Friday, August 6, 2010

Advice to the 16 year old me

I’ve seen some other blogs similar to this and it started me thinking. So here is what I would say to the16 year old me, back in the year.....never mind....shut up! Don’t judge me!!!

>Buy stock in Yahoo! As soon as you can and as much as you can, and don’t sell ’til sometime after the millennium.

>Go to Purdue, get a degree in Computer Science, invent something that has to do with streaming media, sell it to Microsoft and buy an NBA team (Damn you Mark Cuban, you idea snatching bastard!!!)

>Don’t buy a Subaru. Or any car with a boxer engine. They have 2 timing belts, and when one goes bad, it all goes bad. Very bad.

>Go someplace nicer than Olive Garden for prom! Dumb ass!

>Be an asshole. Walk around with a smug, absent look on your grill at all times. Nice guys don’t finish last, they finish ALONE!

>DO NOT, under any circumstances whatsoever, move to Eugene Oregon. Nothing but bad luck awaits you there. For every ounce of happiness you might feel, you’ll have 10 tons of bad luck. Trust me.

>Boxers or boxer-briefs. Those are your choices. AND NO DAMN LEOPARD PRINT!

>Skip school at least once a semester your Junior year. You’ll thank me. Seriously.

>Listen to your father. Believe it or not, he’s right and you’re an IDIOT!

>From this point forward, do not ever consider buying a gaming console. You just simply do not have the temperament for it. Your guys won’t tackle. And try and relax a bit, that temper isn’t productive!

>Never stop playing guitar and never stop wanting to be a rock God.

>Don’t lose touch with Lan. He’s one of the true good guys and you’ll sorely miss his friendship if you do.

>There is nothing, I reiterate NOTHING, redeeming about a mullet. High and tight, jerk wad, high and tight!

>You’re not going to go blind, but seriously, take it easy on Nixon! We’re not playing "Whack-a-Mole" here! It’s like you’re angry at it!

>Accept that there are people in this world that will always skate through life unscathed. And accept that you will always be the exact and polar opposite of that on the Bell Curve. You’ll be a stronger person for the trials and tribulations. But if you follow my’ll own them all!! HAHAHAHAHA!!!!

>For the love of all that is good and holy, please stop wearing tank tops! You’re like, what? 145 lbs soaking wet? Hit the weight room for about a year and a half and then talk to me.

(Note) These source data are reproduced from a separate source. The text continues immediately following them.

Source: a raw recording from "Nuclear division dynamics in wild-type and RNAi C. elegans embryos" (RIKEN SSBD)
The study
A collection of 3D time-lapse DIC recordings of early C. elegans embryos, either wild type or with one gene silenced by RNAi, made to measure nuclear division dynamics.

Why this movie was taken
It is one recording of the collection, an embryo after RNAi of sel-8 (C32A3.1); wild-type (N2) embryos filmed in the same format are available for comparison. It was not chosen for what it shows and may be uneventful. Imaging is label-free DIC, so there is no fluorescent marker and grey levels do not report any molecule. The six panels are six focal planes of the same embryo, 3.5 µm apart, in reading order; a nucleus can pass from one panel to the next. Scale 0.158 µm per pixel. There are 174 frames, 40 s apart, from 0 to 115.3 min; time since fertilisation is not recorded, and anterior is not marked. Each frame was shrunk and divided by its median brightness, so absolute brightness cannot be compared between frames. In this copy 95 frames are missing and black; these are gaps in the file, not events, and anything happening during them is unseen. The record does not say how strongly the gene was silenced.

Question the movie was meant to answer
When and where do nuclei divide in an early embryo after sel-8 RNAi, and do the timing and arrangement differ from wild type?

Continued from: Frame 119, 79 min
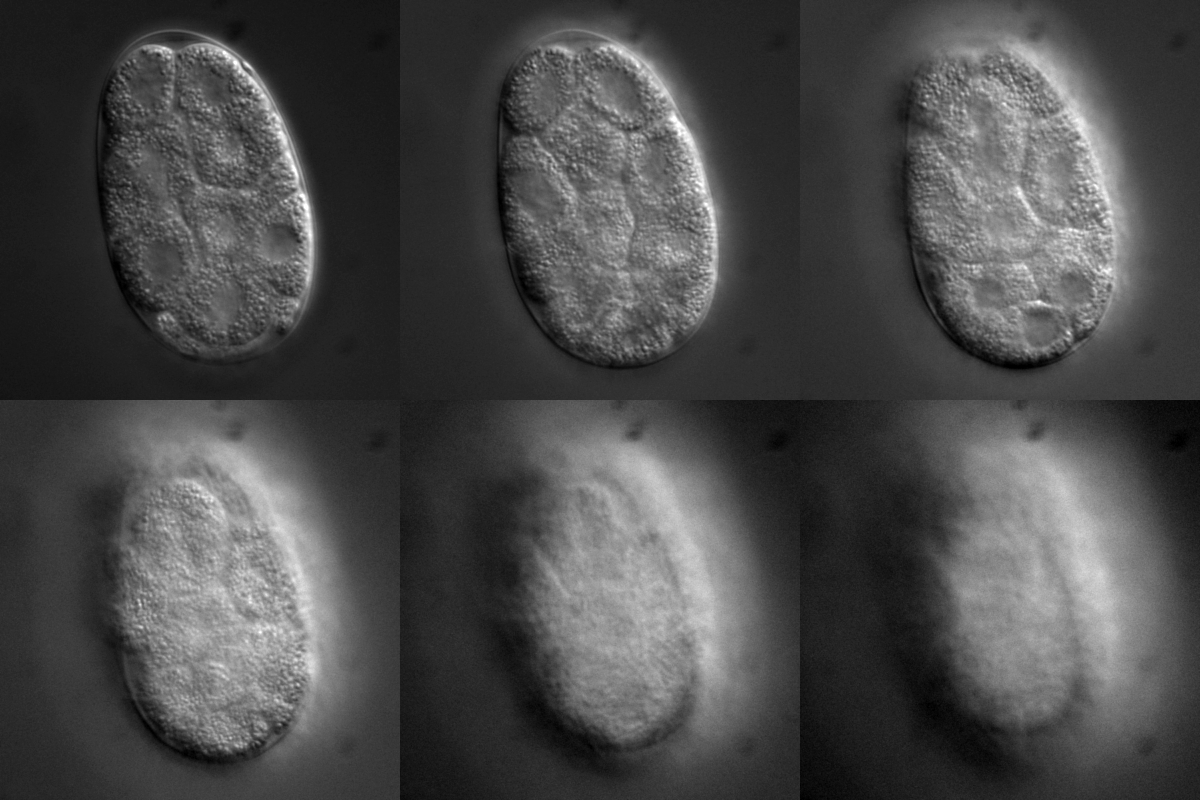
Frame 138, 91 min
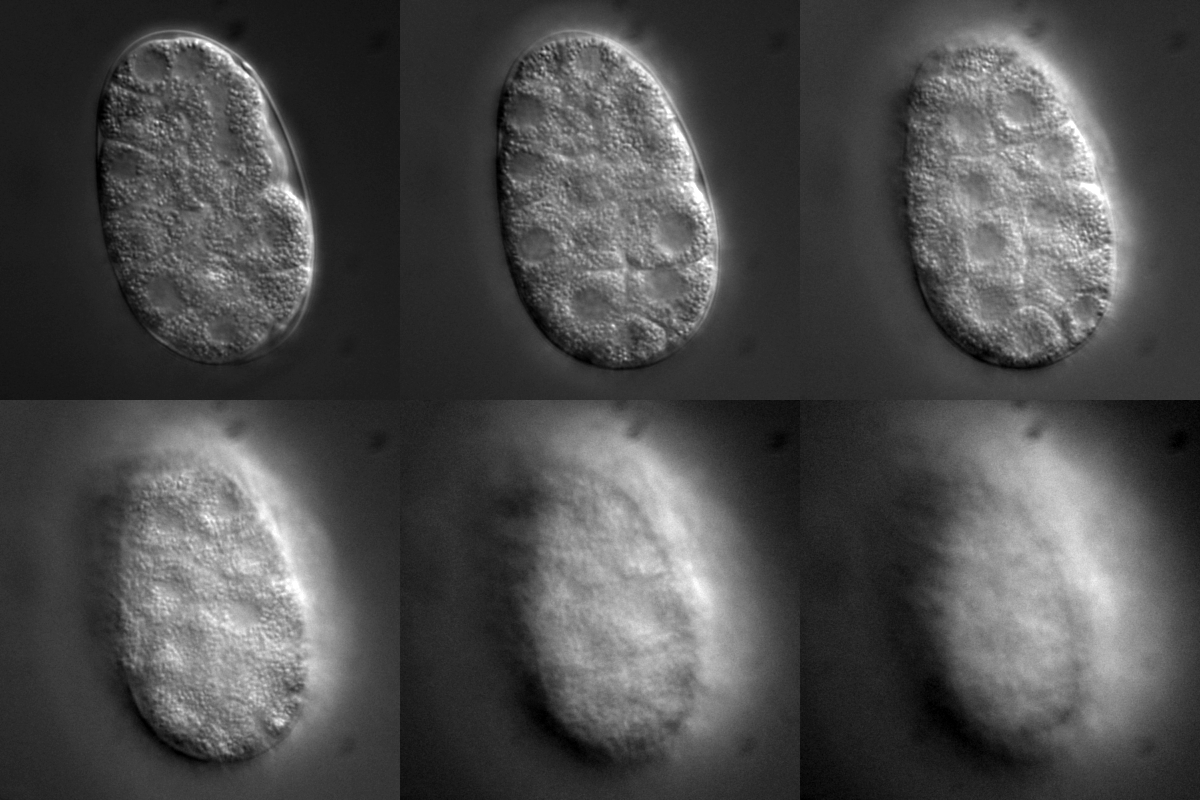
The AB lineage has completed another division round, taking the embryo from about 15 cells to the mid-twenties. At 81 min many AB nuclear zones are small or indistinct and new membranes cross the anterior cells; by 82–83 min more numerous, smaller rounded nuclei occupy the anterior and dorsal cells. Cleavage without growth partitions the same cytoplasm into smaller cells.

P3 has divided too: by 85 min a cleft separates two small cells near the ventral posterior pole, and both show nuclei by about 89 min. They would be P4, nearer E, and D, though their identities are tentative. At the end of the interval MS's anterior daughter follows: its large round nucleus at 89 min becomes a long anterior–posterior clear zone by 91 min, so it is in mitosis.

Two adjacent ventral cells with large, intact nuclei are probably Ea and Ep. The anterior one bulges beside a widened fluid pocket. In wild type, the E daughters gain a gap phase that lengthens their cycle, and move inward from the 26-cell stage as apical actomyosin contracts. Both still reach the ventral surface, so ingression is not evident. The lineage order remains broadly normal.

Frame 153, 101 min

>When you get to Purdue...Trish and Rachael....nope, you got that one right....

>Way to go with that scooter, JAFO! That’s the express train to "Girfriendville", you friggin’ tool!! Get a car!!!

>Get out of your own head for a while and loosen the F*ck up!!

>If anyone offers you the opportunity to sell books door-to-door, do not under any circumstances (even if there is a gun to your head and a mouse trap to your junk) even consider that offer for one friggin’ second!

>If you follow all of the above advice and still manage to meet Kelly, don’t be a dick. She deserves the best you have; the best you are. She’s good people. She’s one of the few exceptions to the "be an asshole" advice.

I don’t know what else I can say to prepare you for the ebbs and flows that await you. Theoretically speaking, if you follow this advice, the me that is now will cease to exist and the "you" that develops into the older you will replace me. And maybe communism will prevail I don’t have a lot of control over that.

Best of luck, kid. If my experience is in any way’ll need it. And then some.